Bush-Clinton, un match

Quelques remarques sur le relativisme culturel

 

 

 

 

L’affaire Clinton avait été pour moi l’occasion d’une intéressante comparaison de relativisme culturel. Il semble que ce que les citoyens des Etats-Unis ont le plus reproché à Bill Clinton, ce n’est pas le caractère profondément dégoûtant de ses activités extra-conjugales et extra-génitales avec Monica, ni qu’il ait utilisé son lieu de travail pour se livrer à ces activités répréhensibles, ni qu’il n’ait pas eu la courtoisie de refuser de jouir de l’avantage que lui procurait son prestige et son autorité auprès d’une jeune stagiaire innocente, ni non plus qu’il n’ait pas eu la prudence d’échapper à une liaison qui eût pu être dangereuse pour l’Etat s’il s’était trouvé que Monica fût une Mata-Hari moderne.

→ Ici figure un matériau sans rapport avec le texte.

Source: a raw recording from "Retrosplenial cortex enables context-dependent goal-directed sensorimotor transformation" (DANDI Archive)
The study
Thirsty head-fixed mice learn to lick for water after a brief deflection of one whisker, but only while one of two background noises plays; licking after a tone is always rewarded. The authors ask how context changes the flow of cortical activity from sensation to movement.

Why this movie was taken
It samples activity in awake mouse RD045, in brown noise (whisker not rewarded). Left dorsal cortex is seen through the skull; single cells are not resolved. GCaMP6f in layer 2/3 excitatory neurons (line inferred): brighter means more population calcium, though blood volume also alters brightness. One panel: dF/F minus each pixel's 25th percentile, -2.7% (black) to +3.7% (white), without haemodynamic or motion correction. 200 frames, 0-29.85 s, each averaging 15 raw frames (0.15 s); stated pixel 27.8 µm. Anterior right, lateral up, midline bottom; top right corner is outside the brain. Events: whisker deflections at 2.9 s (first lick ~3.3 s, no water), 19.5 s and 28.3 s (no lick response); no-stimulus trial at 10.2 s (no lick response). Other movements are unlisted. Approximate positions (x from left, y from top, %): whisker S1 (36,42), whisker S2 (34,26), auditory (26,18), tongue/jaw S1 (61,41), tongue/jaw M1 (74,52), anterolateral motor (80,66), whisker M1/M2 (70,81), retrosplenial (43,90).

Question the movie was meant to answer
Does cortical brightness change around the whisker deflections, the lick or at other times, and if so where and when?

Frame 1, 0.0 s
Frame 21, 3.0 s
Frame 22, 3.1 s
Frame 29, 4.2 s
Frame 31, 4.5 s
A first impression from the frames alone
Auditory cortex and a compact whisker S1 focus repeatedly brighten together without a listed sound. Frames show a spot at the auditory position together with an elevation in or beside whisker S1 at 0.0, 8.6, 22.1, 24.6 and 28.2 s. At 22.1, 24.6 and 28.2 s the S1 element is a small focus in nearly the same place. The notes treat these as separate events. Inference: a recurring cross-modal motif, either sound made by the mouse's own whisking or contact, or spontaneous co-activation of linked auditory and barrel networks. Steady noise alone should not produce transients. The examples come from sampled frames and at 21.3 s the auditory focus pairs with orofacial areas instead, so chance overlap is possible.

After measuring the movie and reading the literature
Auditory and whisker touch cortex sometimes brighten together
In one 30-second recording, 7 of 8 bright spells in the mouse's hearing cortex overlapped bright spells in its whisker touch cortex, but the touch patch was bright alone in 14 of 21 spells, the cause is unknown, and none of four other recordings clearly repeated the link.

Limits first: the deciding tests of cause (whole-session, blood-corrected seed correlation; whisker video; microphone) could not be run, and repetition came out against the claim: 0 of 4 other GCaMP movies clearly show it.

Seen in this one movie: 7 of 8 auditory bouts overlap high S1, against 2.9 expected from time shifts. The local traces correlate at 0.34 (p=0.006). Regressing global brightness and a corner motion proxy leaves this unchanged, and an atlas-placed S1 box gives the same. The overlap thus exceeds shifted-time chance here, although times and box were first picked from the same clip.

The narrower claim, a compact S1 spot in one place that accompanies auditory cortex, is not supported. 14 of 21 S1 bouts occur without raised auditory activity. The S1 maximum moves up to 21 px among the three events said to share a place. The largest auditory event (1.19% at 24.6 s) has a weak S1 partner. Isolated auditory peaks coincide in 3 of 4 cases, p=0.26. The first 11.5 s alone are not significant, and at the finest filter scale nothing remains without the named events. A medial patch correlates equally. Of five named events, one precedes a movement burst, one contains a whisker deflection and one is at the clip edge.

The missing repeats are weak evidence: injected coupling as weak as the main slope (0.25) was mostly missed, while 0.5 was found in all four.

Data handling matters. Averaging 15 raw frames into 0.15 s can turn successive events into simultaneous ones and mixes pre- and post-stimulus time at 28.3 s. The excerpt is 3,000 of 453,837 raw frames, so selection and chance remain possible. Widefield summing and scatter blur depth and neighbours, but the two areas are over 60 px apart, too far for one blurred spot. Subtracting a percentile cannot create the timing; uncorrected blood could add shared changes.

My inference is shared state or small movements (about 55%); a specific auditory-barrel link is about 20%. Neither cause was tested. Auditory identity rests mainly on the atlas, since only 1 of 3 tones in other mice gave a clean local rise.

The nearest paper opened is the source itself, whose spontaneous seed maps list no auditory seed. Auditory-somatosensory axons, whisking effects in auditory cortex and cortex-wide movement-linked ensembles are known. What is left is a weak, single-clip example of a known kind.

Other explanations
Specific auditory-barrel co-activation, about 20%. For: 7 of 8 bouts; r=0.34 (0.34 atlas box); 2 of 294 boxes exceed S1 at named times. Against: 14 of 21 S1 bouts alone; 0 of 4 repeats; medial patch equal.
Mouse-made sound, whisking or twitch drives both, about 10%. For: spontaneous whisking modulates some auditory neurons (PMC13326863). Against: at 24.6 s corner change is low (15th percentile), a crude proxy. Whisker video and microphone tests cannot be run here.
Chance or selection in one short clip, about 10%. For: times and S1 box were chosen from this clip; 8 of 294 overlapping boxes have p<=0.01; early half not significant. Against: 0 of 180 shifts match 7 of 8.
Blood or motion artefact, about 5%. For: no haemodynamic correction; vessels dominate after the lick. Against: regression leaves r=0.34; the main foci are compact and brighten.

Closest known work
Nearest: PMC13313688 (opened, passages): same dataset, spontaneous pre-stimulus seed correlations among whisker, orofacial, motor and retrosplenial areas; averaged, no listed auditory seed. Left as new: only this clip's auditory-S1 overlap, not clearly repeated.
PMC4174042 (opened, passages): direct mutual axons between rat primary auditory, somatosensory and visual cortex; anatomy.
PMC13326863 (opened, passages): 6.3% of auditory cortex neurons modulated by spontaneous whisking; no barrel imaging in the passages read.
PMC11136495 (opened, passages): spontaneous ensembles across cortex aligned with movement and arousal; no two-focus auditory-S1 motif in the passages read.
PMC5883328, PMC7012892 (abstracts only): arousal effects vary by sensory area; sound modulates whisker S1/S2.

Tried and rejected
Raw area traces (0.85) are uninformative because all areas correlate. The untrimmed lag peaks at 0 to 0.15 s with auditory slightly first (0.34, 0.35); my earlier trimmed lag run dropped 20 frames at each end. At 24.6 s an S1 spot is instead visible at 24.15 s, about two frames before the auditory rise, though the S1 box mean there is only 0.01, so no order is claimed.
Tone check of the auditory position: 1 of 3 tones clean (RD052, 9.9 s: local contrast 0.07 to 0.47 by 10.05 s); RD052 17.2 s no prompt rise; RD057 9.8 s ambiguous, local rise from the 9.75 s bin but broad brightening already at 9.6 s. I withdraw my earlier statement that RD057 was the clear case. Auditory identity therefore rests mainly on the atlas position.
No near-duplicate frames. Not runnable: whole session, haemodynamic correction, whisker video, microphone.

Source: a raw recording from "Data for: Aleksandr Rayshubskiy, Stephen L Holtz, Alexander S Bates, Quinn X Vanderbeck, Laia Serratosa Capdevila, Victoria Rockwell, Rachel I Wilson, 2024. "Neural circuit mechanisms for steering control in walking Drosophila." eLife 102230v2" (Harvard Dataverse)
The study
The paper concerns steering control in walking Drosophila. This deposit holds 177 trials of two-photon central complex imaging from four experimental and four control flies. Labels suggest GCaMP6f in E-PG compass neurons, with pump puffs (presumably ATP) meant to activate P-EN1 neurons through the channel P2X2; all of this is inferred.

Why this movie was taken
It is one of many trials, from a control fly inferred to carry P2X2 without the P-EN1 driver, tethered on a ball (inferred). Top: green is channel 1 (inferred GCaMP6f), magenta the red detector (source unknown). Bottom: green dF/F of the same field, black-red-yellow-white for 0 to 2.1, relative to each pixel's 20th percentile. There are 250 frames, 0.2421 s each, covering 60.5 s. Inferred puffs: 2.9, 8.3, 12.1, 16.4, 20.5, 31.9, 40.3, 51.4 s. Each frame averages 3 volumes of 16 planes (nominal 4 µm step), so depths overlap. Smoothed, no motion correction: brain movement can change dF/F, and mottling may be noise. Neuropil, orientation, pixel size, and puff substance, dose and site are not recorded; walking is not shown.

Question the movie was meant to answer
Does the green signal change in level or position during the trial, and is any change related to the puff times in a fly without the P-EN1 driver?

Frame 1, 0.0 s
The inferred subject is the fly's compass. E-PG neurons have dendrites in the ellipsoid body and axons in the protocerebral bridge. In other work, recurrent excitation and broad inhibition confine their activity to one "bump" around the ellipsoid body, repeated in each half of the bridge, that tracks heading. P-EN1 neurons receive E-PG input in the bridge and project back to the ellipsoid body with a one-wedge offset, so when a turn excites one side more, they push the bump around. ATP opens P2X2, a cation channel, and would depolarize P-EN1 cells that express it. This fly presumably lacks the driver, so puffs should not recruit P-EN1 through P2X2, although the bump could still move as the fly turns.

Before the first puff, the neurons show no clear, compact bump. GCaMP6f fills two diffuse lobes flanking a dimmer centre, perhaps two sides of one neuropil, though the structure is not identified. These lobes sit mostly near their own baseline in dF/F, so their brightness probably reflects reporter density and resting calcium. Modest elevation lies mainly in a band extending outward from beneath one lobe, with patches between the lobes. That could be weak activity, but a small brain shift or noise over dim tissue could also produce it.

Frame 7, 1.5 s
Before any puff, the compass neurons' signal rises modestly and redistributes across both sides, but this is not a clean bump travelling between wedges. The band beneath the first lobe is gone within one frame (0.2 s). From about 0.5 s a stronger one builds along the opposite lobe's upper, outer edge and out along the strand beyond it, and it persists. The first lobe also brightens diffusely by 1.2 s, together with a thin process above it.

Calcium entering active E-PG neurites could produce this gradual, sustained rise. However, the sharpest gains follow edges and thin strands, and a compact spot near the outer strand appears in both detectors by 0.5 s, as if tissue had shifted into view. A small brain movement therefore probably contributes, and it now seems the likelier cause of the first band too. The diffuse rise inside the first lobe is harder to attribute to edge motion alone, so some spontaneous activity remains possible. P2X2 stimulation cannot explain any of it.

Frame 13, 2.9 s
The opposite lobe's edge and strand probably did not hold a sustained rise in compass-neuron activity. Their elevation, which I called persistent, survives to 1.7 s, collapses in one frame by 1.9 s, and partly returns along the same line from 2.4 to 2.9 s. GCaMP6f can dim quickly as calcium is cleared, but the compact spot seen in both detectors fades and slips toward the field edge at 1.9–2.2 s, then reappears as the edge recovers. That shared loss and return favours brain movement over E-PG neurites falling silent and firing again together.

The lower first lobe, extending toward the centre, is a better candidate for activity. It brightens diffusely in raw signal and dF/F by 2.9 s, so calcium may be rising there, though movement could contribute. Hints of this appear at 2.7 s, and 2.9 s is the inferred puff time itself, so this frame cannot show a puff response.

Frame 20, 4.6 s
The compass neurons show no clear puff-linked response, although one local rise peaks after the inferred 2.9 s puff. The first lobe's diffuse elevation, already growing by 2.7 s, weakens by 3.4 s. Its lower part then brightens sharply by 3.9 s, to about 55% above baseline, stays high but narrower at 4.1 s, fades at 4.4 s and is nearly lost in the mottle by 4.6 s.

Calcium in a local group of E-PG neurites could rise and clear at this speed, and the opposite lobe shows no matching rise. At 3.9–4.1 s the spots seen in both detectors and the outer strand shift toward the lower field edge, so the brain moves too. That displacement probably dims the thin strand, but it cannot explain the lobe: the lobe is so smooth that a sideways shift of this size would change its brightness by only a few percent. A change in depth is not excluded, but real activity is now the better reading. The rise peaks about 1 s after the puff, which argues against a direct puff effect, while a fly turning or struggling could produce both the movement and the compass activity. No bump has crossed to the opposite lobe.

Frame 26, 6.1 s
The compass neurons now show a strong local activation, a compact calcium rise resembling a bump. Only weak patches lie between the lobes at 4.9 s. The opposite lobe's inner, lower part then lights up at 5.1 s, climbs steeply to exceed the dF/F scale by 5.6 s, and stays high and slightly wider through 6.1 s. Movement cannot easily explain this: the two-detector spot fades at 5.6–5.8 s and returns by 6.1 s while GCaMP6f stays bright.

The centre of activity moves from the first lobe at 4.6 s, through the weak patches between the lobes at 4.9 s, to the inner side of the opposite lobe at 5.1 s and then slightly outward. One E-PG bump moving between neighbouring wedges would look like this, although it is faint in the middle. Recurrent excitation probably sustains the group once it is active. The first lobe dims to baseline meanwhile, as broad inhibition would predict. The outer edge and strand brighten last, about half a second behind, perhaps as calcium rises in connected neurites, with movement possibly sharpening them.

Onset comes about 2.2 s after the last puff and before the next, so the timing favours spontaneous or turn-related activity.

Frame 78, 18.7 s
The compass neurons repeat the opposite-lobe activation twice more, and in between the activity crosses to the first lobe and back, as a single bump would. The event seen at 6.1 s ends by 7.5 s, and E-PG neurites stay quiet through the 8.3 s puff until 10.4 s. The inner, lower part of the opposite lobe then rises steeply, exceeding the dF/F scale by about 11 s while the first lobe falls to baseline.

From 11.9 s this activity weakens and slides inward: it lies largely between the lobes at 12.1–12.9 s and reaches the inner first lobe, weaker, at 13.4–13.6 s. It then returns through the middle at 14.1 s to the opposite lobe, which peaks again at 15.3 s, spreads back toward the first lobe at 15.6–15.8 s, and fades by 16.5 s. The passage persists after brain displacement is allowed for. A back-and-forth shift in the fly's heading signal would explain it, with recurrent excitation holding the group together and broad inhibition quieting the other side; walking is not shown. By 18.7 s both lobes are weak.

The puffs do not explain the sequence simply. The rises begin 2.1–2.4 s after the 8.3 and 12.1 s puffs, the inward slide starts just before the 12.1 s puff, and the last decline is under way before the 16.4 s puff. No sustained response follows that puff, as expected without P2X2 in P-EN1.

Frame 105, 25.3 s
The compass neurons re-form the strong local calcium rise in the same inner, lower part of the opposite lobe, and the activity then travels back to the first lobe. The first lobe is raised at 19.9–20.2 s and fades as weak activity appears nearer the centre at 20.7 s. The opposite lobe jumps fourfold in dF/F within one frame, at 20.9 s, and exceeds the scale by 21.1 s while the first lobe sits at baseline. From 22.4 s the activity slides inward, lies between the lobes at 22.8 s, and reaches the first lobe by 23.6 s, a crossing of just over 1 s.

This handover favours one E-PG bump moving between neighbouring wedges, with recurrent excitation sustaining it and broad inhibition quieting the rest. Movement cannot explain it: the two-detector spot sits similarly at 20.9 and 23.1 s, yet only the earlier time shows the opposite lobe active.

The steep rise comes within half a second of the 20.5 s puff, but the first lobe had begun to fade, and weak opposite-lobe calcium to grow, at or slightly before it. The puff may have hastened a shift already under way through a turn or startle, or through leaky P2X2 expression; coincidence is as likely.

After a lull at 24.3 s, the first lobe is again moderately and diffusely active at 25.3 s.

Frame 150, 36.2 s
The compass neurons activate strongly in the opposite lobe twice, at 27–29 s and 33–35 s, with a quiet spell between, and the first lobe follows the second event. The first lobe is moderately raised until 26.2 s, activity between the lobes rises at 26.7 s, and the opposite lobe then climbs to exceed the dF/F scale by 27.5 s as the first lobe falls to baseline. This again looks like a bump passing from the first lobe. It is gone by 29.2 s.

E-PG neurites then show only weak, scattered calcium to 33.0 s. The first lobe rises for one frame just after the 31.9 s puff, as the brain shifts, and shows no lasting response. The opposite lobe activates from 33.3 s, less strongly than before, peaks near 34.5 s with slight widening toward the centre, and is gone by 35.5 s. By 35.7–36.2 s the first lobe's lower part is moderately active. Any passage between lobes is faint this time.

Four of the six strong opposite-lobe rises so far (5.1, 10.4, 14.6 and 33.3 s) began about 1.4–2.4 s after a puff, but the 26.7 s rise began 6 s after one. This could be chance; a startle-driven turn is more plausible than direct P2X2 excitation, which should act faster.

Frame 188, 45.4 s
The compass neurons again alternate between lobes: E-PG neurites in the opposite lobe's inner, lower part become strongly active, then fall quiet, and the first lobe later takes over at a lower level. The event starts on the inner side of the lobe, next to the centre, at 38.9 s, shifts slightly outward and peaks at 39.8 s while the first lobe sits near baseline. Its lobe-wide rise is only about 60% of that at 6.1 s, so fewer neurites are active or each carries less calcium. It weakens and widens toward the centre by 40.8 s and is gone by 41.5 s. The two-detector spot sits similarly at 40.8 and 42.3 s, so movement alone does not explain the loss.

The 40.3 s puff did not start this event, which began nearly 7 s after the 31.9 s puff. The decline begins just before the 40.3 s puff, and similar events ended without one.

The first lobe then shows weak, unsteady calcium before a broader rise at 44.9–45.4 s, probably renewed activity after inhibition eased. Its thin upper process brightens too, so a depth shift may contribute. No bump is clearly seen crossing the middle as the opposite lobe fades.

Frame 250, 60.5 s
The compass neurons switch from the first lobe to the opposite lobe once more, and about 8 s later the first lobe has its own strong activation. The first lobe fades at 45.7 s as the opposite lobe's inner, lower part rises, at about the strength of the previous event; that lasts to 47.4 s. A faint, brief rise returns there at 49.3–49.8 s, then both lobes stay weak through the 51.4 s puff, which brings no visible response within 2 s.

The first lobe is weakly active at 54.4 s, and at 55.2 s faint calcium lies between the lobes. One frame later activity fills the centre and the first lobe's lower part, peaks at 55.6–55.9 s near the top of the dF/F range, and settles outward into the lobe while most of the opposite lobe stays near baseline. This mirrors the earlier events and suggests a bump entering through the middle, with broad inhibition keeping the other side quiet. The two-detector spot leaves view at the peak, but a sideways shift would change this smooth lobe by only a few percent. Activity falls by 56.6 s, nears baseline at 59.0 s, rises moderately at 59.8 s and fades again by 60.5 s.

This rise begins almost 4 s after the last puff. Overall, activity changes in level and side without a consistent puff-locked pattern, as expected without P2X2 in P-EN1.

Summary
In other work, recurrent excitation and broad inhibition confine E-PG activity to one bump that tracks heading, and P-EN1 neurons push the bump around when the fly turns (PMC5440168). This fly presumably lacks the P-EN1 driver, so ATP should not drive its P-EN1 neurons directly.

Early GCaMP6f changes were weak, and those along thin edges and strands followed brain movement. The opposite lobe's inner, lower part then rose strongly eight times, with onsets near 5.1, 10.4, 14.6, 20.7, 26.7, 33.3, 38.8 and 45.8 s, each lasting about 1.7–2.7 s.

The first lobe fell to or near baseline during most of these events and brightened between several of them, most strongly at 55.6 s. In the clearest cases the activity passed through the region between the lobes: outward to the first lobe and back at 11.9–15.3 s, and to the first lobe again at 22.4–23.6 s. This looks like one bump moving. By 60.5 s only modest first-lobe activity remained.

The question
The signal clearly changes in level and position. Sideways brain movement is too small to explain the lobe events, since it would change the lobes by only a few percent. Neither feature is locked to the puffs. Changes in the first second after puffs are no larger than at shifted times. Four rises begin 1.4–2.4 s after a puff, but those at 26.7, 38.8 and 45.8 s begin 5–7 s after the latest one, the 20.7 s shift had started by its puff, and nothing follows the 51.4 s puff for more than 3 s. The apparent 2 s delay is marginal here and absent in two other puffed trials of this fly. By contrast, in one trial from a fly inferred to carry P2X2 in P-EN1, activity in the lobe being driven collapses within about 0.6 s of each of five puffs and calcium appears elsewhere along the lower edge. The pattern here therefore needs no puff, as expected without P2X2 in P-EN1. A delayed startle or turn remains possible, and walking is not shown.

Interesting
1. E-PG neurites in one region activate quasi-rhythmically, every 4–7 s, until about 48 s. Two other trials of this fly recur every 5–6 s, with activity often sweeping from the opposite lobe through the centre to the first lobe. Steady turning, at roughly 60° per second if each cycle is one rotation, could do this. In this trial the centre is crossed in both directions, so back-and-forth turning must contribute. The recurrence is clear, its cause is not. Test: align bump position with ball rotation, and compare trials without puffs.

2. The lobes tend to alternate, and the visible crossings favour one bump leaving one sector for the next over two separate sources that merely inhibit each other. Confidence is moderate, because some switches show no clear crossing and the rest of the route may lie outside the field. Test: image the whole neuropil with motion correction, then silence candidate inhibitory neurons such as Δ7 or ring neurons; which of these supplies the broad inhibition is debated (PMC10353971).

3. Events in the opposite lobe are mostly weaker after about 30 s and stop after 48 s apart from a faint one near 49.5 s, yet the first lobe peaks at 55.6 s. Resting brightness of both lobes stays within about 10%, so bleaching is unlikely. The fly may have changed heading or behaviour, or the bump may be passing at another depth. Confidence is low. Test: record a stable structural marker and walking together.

Non, rien de tout cela ne semblait vraiment avoir choqué les Américains. Ce qui les a choqués, c’est qu’il ait menti. Menti à sa femme d’abord, puis à la nation toute entière. L’ordre des valeurs de cette peuplade lointaine n’était pas le même que le mien. Pour moi, le mensonge est condamnable essentiellement en fonction de son objet et de son motif. Je ne suis pas kantien sur ce point, comme sur beaucoup d’autres d’ailleurs.

 

L’affaire d’Irak m’avait donné une autre leçon de relativisme culturel. Les autorités américaines ne cessaient de prétendre « avoir de sérieuses raisons de ne pas être convaincues » que les armes de destruction massive de Saddam étaient toutes détruites et même « avoir de sérieuses raisons de croire » que de nouvelles avaient été construites. Traduites du curieux mélange de positivisme et de pragmatisme qui sert d’épistémologie courante dans les élites américaines, cela correspondait à une affirmation que ces armes existaient. Il me semblait qu’en logique ordinaire, cela signifiait seulement qu’on avait des doutes sur l’existence ou non de ces armes. Mais j’avais compris que pour ces gens « douter que non A » revenait à « affirmer A », mais de façon polie. Bon. J’avais été, je l’avoue, presque convaincu de la validité de cet argument des va-t-en-guerre.

 

Mais il semble maintenant avéré qu’il ne s’agissait pas d’une simple erreur d’appréciation des rapports entre vérité, certitude et probabilité, mais, beaucoup plus simplement, d’un mensonge. C’est donc mon troisième choc de relativisme culturel, car il semble que de l’autre côté de l’Atlantique, ce mensonge-ci soit  moins grave que le mensonge de Clinton sur ses relations avec Monica. Pourtant, j’avais cru que tout mensonge était en soi condamnable, par principe, quelle qu’en fût la taille, l’intention et l’objet. Eh bien non. Un mensonge qui coûte la vie de milliers de personnes est moins grave qu’un autre qui coûte une scène de ménage. Peut-être est-ce la cause que ces mensonges servent respectivement ? Je suis très perplexe.